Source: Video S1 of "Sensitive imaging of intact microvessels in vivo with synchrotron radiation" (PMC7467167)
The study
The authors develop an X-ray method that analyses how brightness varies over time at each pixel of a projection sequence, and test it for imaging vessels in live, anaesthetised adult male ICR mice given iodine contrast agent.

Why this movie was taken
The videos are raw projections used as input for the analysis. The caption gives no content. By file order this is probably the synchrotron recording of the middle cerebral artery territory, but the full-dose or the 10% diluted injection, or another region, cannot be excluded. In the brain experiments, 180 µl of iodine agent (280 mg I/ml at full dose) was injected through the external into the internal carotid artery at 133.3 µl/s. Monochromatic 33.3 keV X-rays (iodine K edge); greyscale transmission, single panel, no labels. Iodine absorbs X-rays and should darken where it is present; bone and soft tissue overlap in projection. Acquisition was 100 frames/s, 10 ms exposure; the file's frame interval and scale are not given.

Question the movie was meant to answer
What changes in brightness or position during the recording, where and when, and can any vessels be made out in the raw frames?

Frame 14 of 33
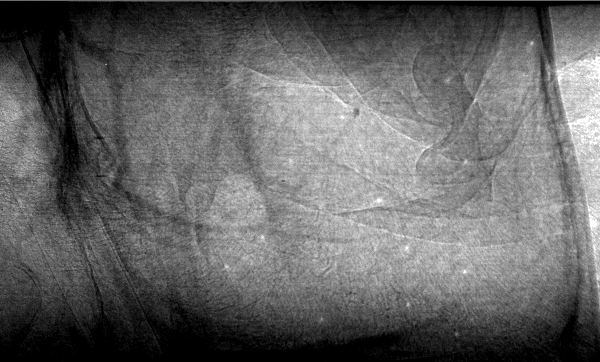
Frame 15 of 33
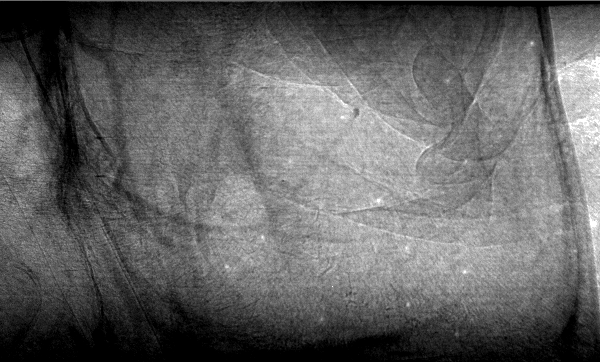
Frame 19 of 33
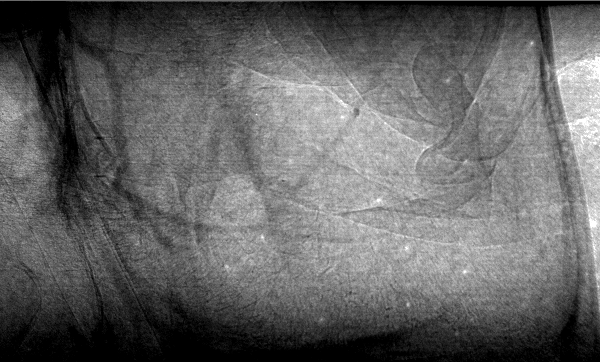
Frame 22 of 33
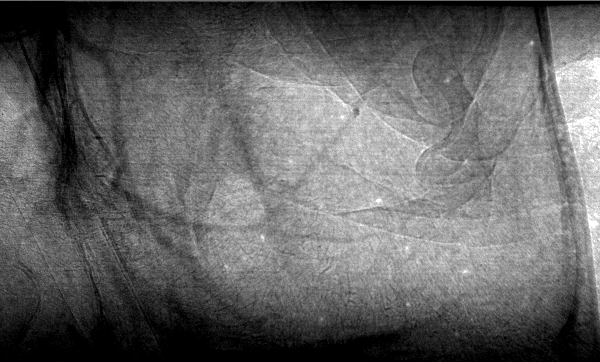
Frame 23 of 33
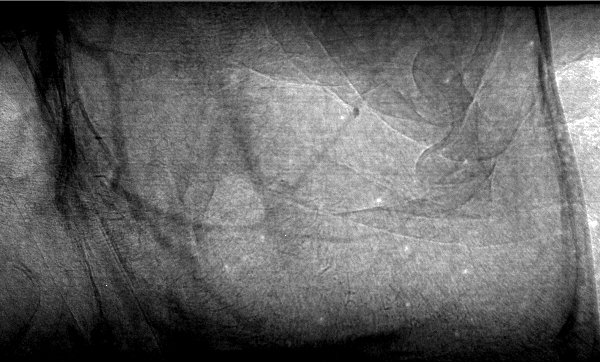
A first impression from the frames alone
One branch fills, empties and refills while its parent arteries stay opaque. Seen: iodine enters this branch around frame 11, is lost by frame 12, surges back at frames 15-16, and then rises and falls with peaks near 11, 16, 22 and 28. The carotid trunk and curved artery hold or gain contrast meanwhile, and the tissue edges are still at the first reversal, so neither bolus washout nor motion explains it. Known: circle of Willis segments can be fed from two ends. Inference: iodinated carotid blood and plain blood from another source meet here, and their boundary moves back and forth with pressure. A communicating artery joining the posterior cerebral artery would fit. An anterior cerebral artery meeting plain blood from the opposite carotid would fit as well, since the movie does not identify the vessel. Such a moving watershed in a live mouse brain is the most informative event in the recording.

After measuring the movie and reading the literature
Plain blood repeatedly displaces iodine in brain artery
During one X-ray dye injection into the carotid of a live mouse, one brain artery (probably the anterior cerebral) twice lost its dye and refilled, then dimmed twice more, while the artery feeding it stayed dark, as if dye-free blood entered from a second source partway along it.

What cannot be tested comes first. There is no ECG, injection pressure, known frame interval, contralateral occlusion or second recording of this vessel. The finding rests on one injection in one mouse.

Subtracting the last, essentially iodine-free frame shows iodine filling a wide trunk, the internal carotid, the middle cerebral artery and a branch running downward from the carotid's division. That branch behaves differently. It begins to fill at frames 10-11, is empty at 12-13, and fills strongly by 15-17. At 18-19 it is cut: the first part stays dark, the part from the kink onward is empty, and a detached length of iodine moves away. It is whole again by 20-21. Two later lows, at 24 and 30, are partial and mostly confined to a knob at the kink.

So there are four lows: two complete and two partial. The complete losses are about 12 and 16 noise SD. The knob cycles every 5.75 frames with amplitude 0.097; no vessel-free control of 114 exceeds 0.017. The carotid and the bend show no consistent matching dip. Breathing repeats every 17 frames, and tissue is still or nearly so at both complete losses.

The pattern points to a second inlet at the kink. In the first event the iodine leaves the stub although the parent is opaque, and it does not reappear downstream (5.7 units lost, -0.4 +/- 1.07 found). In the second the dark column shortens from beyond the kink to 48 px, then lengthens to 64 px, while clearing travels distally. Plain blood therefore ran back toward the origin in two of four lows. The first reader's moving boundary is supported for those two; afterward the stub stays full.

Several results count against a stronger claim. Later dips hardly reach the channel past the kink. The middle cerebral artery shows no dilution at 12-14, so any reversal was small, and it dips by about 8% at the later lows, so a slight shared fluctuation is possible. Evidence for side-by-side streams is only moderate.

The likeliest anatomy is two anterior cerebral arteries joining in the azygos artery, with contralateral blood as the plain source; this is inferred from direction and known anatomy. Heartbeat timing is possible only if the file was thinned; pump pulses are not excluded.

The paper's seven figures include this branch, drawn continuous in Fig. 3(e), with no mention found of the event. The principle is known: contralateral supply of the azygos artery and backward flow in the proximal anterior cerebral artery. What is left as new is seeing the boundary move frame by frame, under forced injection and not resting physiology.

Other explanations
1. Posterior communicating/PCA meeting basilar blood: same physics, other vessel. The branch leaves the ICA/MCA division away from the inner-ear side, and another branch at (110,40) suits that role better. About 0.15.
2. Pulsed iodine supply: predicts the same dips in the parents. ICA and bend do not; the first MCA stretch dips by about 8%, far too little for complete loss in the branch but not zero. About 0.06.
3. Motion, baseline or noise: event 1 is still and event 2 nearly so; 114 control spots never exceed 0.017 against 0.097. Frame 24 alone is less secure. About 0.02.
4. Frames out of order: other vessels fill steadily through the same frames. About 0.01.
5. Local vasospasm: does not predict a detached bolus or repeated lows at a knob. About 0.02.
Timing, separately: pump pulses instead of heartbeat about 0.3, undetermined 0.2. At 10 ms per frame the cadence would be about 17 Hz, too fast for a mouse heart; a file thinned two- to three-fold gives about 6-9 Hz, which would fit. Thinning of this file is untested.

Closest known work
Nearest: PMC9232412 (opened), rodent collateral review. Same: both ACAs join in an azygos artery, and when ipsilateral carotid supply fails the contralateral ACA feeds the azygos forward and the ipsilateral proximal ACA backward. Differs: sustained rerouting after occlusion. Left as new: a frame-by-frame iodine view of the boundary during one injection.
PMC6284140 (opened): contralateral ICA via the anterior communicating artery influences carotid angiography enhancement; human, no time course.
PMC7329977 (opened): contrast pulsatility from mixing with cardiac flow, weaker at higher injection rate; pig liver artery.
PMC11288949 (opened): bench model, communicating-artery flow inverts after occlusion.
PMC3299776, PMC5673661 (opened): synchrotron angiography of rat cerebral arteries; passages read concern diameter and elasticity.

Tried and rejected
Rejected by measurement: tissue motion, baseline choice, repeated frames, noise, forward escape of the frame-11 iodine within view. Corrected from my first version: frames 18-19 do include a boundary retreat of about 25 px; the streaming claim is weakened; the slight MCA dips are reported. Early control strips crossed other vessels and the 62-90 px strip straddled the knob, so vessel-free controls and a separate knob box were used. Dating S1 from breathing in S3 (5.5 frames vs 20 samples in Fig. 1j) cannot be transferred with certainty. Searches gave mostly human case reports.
§ §
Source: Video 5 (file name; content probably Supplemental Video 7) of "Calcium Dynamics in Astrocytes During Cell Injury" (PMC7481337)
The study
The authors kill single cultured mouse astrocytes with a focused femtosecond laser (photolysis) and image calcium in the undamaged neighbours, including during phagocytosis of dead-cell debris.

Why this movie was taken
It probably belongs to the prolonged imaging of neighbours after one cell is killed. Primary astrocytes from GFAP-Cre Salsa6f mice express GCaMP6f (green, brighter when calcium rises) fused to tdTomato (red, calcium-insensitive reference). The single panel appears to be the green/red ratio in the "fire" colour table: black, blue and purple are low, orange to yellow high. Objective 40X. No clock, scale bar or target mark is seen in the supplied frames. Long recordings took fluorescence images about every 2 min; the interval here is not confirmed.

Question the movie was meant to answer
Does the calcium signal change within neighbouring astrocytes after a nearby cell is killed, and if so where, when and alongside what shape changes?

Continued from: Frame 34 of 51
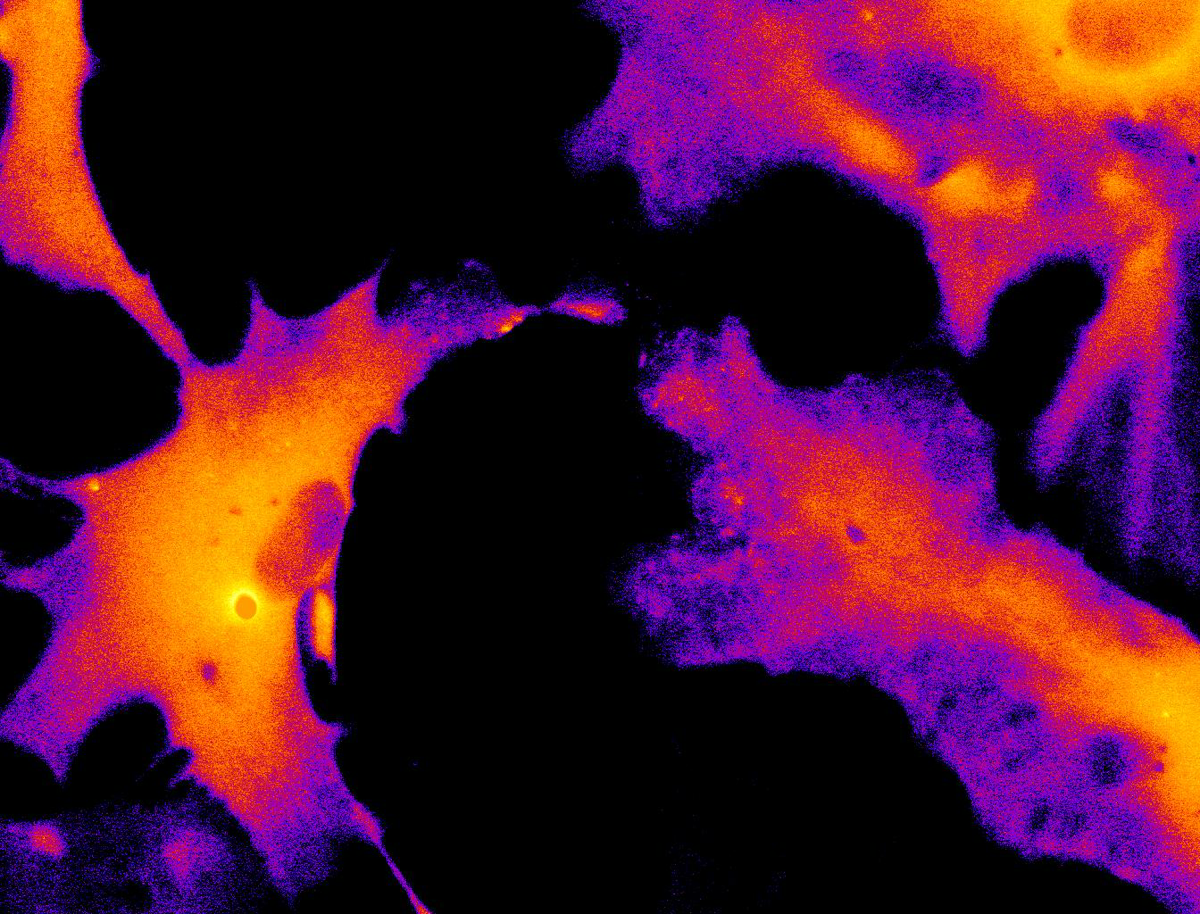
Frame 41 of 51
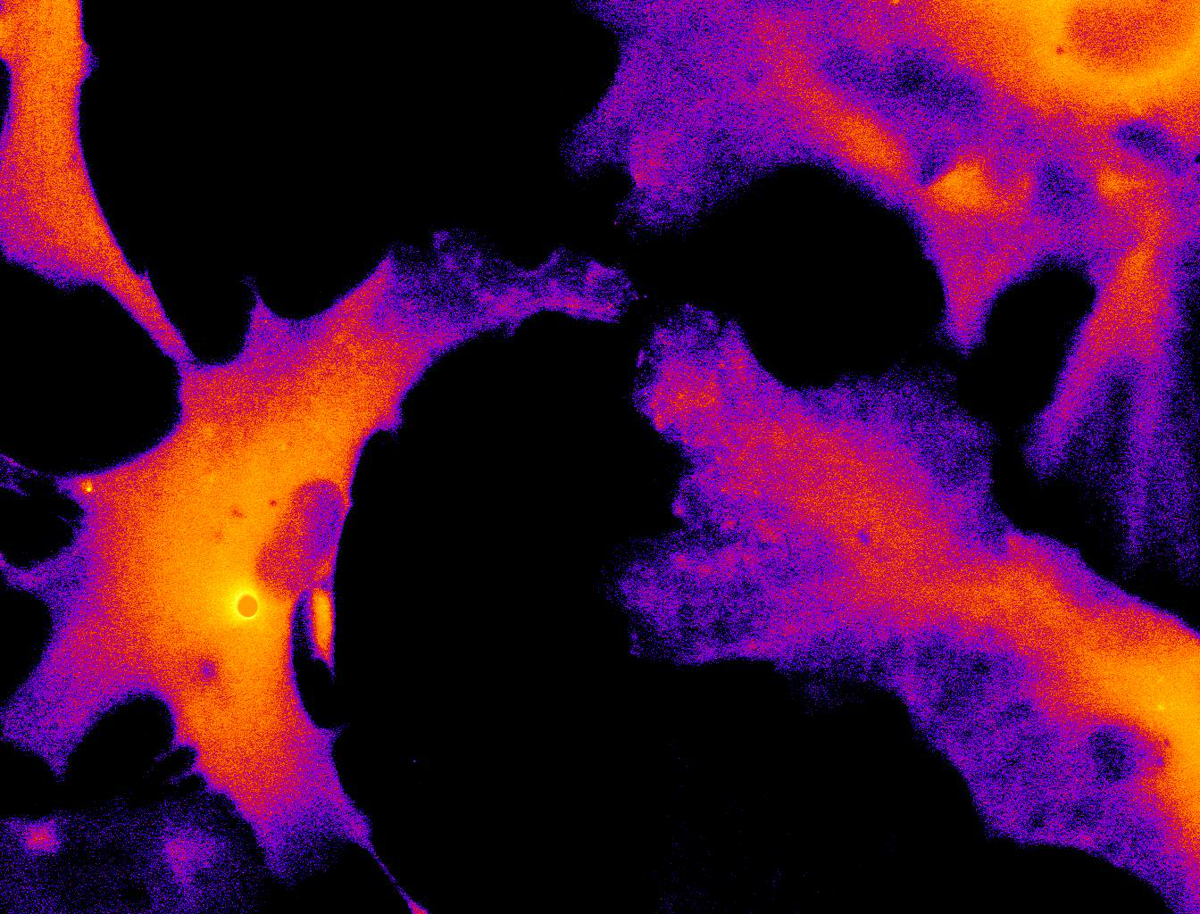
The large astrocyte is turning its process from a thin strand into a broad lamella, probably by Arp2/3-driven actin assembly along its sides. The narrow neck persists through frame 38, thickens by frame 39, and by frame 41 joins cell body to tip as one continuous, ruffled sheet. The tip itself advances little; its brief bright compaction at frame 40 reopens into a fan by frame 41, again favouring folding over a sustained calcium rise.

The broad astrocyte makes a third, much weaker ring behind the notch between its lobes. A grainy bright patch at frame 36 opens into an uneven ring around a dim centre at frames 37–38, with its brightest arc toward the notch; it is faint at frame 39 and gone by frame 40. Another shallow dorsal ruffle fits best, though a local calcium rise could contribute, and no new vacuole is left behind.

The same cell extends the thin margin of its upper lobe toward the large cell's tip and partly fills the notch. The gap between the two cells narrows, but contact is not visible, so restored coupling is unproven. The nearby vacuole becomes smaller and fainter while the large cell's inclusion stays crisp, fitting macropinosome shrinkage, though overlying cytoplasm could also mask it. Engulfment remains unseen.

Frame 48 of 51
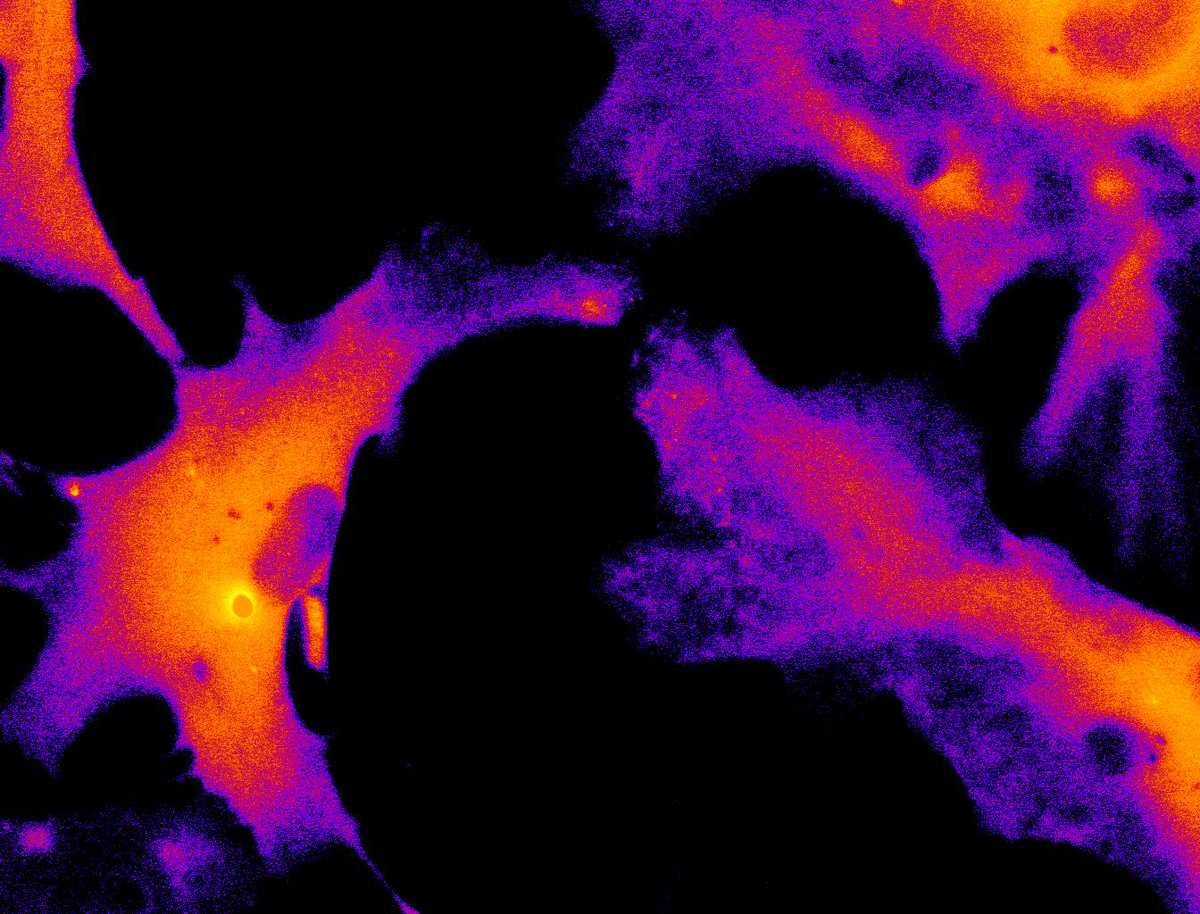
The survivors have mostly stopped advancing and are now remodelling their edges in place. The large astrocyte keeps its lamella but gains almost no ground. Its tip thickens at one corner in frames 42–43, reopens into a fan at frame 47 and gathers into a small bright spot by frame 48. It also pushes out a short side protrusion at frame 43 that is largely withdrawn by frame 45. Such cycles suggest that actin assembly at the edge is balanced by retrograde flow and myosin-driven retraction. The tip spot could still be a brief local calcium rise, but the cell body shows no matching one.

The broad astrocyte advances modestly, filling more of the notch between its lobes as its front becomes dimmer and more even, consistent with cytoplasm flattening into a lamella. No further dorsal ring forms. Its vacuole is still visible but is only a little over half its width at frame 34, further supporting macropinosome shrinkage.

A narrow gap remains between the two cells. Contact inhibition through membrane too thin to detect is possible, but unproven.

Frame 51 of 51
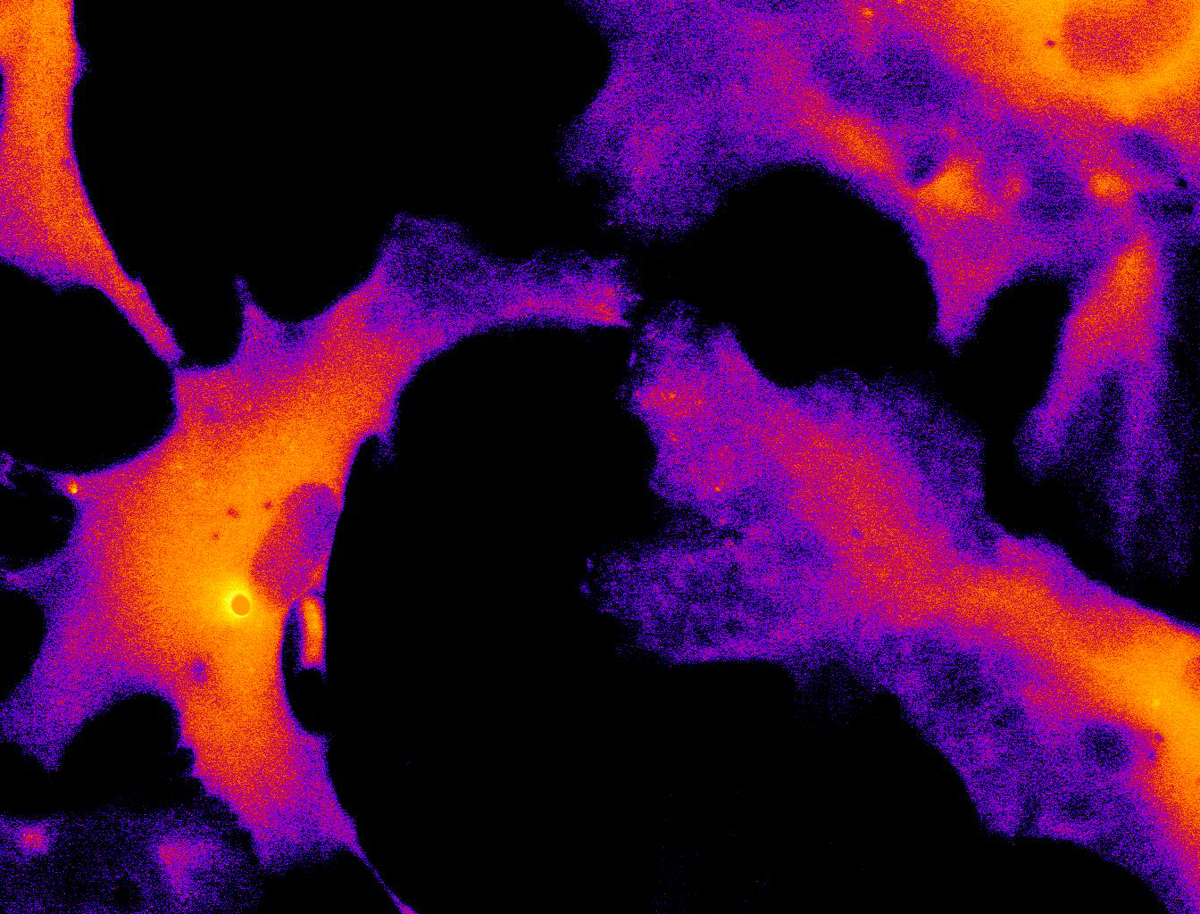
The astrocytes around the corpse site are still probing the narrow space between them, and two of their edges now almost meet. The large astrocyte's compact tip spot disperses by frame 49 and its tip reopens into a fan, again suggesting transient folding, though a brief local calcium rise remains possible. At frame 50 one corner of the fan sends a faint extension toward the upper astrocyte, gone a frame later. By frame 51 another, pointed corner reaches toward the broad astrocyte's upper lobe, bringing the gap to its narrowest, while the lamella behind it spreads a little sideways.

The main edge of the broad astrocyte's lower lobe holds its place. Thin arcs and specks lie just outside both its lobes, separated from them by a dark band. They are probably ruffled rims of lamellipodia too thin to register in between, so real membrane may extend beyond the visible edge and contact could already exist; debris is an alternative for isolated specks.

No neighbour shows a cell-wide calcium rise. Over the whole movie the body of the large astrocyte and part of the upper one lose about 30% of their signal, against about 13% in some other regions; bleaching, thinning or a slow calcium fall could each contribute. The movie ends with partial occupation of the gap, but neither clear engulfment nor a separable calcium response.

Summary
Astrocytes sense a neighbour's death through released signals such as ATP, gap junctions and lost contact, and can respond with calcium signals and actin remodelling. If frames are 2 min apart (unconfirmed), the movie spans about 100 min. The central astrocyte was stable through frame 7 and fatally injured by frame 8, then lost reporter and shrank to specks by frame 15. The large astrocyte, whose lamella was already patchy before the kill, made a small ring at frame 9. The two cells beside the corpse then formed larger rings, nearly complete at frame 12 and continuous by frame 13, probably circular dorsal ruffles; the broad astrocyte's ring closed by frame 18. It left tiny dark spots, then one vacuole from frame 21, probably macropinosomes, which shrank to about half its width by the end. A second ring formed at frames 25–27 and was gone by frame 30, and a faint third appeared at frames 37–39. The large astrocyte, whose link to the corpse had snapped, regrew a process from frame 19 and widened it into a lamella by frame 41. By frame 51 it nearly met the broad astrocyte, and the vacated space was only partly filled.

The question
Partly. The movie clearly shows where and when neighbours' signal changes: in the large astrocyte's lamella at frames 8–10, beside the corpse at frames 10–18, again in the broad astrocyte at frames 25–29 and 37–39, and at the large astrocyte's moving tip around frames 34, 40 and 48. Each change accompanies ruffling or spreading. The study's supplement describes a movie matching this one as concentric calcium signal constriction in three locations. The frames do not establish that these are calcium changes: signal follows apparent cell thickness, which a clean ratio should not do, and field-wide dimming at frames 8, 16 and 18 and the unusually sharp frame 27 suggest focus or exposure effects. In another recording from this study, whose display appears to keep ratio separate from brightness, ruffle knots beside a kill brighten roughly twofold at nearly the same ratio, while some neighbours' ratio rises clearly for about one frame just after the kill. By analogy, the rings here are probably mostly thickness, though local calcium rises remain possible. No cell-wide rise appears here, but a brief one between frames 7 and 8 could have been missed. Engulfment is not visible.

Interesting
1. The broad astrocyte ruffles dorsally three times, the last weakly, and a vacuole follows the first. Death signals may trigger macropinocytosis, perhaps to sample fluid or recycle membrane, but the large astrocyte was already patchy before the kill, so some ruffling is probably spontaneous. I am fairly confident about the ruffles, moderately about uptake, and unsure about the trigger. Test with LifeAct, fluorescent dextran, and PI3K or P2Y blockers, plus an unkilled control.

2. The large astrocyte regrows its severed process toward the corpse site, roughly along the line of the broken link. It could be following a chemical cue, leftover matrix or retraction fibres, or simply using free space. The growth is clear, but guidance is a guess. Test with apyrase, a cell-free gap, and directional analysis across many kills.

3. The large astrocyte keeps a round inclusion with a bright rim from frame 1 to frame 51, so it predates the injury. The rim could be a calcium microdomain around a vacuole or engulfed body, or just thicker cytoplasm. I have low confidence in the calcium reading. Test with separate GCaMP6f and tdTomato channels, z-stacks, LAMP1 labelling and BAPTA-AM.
§ §
→ **EXERCISE REQUIREMENTS**: Using the entries above, transcribe every line from the line containing "The videos are" through the line containing "Frame 23 of 33". Do not copy pictures.

→ **RESULT BELOW**:
The videos are raw projections used as input for the analysis. The caption gives no content. By file order this is probably the synchrotron recording of the middle cerebral artery territory, but the full-dose or the 10% diluted injection, or another region, cannot be excluded. In the brain experiments, 180 µl of iodine agent (280 mg I/ml at full dose) was injected through the external into the internal carotid artery at 133.3 µl/s. Monochromatic 33.3 keV X-rays (iodine K edge); greyscale transmission, single panel, no labels. Iodine absorbs X-rays and should darken where it is present; bone and soft tissue overlap in projection. Acquisition was 100 frames/s, 10 ms exposure; the file's frame interval and scale are not given.

Question the movie was meant to answer
What changes in brightness or position during the recording, where and when, and can any vessels be made out in the raw frames?

Frame 14 of 33
Frame 15 of 33
Frame 19 of 33
Frame 22 of 33
Frame 23 of 33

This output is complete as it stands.